Saved data entries:
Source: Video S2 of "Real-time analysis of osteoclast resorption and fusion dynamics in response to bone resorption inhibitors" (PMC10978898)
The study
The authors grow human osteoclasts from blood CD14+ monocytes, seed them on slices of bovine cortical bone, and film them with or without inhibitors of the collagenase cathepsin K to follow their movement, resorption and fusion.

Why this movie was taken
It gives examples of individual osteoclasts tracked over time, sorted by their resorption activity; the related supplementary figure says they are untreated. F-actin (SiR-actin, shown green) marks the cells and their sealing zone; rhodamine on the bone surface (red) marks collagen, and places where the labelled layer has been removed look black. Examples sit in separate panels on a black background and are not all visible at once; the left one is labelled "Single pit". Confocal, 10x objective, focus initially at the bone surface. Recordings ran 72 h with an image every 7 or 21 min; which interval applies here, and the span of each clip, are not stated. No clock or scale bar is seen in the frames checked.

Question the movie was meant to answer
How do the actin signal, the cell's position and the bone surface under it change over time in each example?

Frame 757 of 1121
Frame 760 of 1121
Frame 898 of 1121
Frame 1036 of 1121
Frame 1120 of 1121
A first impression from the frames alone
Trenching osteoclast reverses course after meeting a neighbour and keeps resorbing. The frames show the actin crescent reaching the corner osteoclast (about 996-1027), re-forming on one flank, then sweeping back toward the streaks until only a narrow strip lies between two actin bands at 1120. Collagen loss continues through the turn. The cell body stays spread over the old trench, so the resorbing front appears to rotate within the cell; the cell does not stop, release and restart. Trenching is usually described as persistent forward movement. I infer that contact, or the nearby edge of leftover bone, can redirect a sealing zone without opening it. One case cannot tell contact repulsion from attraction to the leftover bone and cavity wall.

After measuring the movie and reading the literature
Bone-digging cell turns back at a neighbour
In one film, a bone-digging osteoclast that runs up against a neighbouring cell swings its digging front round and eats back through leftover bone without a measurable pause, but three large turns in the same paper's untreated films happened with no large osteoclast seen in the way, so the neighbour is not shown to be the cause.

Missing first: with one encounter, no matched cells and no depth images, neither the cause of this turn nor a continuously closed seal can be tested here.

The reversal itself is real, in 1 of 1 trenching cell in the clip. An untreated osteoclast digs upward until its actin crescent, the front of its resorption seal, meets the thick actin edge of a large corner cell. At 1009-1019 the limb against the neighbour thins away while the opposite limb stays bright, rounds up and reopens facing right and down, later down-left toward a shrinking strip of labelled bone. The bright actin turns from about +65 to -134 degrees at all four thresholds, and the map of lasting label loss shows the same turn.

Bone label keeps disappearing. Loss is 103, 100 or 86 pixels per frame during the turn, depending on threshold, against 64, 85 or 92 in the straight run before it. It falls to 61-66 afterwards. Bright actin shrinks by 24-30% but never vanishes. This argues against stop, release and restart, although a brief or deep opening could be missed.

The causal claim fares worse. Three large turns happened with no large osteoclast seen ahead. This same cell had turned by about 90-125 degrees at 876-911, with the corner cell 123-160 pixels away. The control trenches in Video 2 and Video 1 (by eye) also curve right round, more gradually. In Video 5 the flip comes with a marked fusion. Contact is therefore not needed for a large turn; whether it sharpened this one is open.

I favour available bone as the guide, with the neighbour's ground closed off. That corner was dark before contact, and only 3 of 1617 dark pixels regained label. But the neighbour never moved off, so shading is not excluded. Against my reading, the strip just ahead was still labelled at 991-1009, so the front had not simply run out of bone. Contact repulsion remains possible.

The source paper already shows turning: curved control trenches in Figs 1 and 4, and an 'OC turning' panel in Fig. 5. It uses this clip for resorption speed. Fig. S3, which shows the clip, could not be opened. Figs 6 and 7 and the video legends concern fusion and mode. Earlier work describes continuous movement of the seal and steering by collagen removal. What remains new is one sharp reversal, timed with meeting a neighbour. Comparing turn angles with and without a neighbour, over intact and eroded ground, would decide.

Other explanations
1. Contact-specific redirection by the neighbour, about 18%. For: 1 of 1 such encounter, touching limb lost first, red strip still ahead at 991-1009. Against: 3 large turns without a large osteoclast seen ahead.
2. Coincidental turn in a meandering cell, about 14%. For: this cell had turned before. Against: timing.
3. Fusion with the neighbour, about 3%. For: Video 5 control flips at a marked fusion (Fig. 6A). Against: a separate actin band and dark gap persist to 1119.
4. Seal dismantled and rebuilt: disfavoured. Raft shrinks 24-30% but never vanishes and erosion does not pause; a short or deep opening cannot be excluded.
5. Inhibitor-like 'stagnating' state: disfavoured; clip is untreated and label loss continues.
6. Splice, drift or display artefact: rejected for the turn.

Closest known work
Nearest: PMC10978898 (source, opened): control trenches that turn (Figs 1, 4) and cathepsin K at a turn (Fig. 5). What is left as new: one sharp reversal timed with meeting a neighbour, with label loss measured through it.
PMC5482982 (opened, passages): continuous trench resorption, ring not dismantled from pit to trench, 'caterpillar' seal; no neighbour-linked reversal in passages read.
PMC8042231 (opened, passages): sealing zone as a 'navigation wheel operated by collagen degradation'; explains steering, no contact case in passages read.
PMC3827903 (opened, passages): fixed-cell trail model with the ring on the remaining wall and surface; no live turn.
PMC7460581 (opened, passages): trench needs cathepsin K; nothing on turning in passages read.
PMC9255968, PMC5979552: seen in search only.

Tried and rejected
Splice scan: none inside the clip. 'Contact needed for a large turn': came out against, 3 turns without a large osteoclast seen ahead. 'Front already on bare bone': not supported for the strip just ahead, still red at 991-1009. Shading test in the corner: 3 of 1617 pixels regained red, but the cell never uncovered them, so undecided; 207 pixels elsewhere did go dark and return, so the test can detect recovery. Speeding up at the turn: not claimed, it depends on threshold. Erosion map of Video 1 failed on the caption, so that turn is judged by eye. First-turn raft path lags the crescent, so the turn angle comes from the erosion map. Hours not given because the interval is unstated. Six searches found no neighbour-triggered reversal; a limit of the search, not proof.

• _Work instruction_
Reproduce the entries above in full and exactly.

• _Result below_
Source: Video S2 of "Real-time analysis of osteoclast resorption and fusion dynamics in response to bone resorption inhibitors" (PMC10978898)
The study
The authors grow human osteoclasts from blood CD14+ monocytes, seed them on slices of bovine cortical bone, and film them with or without inhibitors of the collagenase cathepsin K to follow their movement, resorption and fusion.

Why this movie was taken
It gives examples of individual osteoclasts tracked over time, sorted by their resorption activity; the related supplementary figure says they are untreated. F-actin (SiR-actin, shown green) marks the cells and their sealing zone; rhodamine on the bone surface (red) marks collagen, and places where the labelled layer has been removed look black. Examples sit in separate panels on a black background and are not all visible at once; the left one is labelled "Single pit". Confocal, 10x objective, focus initially at the bone surface. Recordings ran 72 h with an image every 7 or 21 min; which interval applies here, and the span of each clip, are not stated. No clock or scale bar is seen in the frames checked.

Question the movie was meant to answer
How do the actin signal, the cell's position and the bone surface under it change over time in each example?

Frame 757 of 1121
Frame 760 of 1121
Frame 898 of 1121
Frame 1036 of 1121
Frame 1120 of 1121
A first impression from the frames alone
Trenching osteoclast reverses course after meeting a neighbour and keeps resorbing. The frames show the actin crescent reaching the corner osteoclast (about 996-1027), re-forming on one flank, then sweeping back toward the streaks until only a narrow strip lies between two actin bands at 1120. Collagen loss continues through the turn. The cell body stays spread over the old trench, so the resorbing front appears to rotate within the cell; the cell does not stop, release and restart. Trenching is usually described as persistent forward movement. I infer that contact, or the nearby edge of leftover bone, can redirect a sealing zone without opening it. One case cannot tell contact repulsion from attraction to the leftover bone and cavity wall.

After measuring the movie and reading the literature
Bone-digging cell turns back at a neighbour
In one film, a bone-digging osteoclast that runs up against a neighbouring cell swings its digging front round and eats back through leftover bone without a measurable pause, but three large turns in the same paper's untreated films happened with no large osteoclast seen in the way, so the neighbour is not shown to be the cause.

Missing first: with one encounter, no matched cells and no depth images, neither the cause of this turn nor a continuously closed seal can be tested here.

The reversal itself is real, in 1 of 1 trenching cell in the clip. An untreated osteoclast digs upward until its actin crescent, the front of its resorption seal, meets the thick actin edge of a large corner cell. At 1009-1019 the limb against the neighbour thins away while the opposite limb stays bright, rounds up and reopens facing right and down, later down-left toward a shrinking strip of labelled bone. The bright actin turns from about +65 to -134 degrees at all four thresholds, and the map of lasting label loss shows the same turn.

Bone label keeps disappearing. Loss is 103, 100 or 86 pixels per frame during the turn, depending on threshold, against 64, 85 or 92 in the straight run before it. It falls to 61-66 afterwards. Bright actin shrinks by 24-30% but never vanishes. This argues against stop, release and restart, although a brief or deep opening could be missed.

The causal claim fares worse. Three large turns happened with no large osteoclast seen ahead. This same cell had turned by about 90-125 degrees at 876-911, with the corner cell 123-160 pixels away. The control trenches in Video 2 and Video 1 (by eye) also curve right round, more gradually. In Video 5 the flip comes with a marked fusion. Contact is therefore not needed for a large turn; whether it sharpened this one is open.

I favour available bone as the guide, with the neighbour's ground closed off. That corner was dark before contact, and only 3 of 1617 dark pixels regained label. But the neighbour never moved off, so shading is not excluded. Against my reading, the strip just ahead was still labelled at 991-1009, so the front had not simply run out of bone. Contact repulsion remains possible.

The source paper already shows turning: curved control trenches in Figs 1 and 4, and an 'OC turning' panel in Fig. 5. It uses this clip for resorption speed. Fig. S3, which shows the clip, could not be opened. Figs 6 and 7 and the video legends concern fusion and mode. Earlier work describes continuous movement of the seal and steering by collagen removal. What remains new is one sharp reversal, timed with meeting a neighbour. Comparing turn angles with and without a neighbour, over intact and eroded ground, would decide.

Other explanations
1. Contact-specific redirection by the neighbour, about 18%. For: 1 of 1 such encounter, touching limb lost first, red strip still ahead at 991-1009. Against: 3 large turns without a large osteoclast seen ahead.
2. Coincidental turn in a meandering cell, about 14%. For: this cell had turned before. Against: timing.
3. Fusion with the neighbour, about 3%. For: Video 5 control flips at a marked fusion (Fig. 6A). Against: a separate actin band and dark gap persist to 1119.
4. Seal dismantled and rebuilt: disfavoured. Raft shrinks 24-30% but never vanishes and erosion does not pause; a short or deep opening cannot be excluded.
5. Inhibitor-like 'stagnating' state: disfavoured; clip is untreated and label loss continues.
6. Splice, drift or display artefact: rejected for the turn.

Closest known work
Nearest: PMC10978898 (source, opened): control trenches that turn (Figs 1, 4) and cathepsin K at a turn (Fig. 5). What is left as new: one sharp reversal timed with meeting a neighbour, with label loss measured through it.
PMC5482982 (opened, passages): continuous trench resorption, ring not dismantled from pit to trench, 'caterpillar' seal; no neighbour-linked reversal in passages read.
PMC8042231 (opened, passages): sealing zone as a 'navigation wheel operated by collagen degradation'; explains steering, no contact case in passages read.
PMC3827903 (opened, passages): fixed-cell trail model with the ring on the remaining wall and surface; no live turn.
PMC7460581 (opened, passages): trench needs cathepsin K; nothing on turning in passages read.
PMC9255968, PMC5979552: seen in search only.

Tried and rejected
Splice scan: none inside the clip. 'Contact needed for a large turn': came out against, 3 turns without a large osteoclast seen ahead. 'Front already on bare bone': not supported for the strip just ahead, still red at 991-1009. Shading test in the corner: 3 of 1617 pixels regained red, but the cell never uncovered them, so undecided; 207 pixels elsewhere did go dark and return, so the test can detect recovery. Speeding up at the turn: not claimed, it depends on threshold. Erosion map of Video 1 failed on the caption, so that turn is judged by eye. First-turn raft path lags the crescent, so the turn angle comes from the erosion map. Hours not given because the interval is unstated. Six searches found no neighbour-triggered reversal; a limit of the search, not proof.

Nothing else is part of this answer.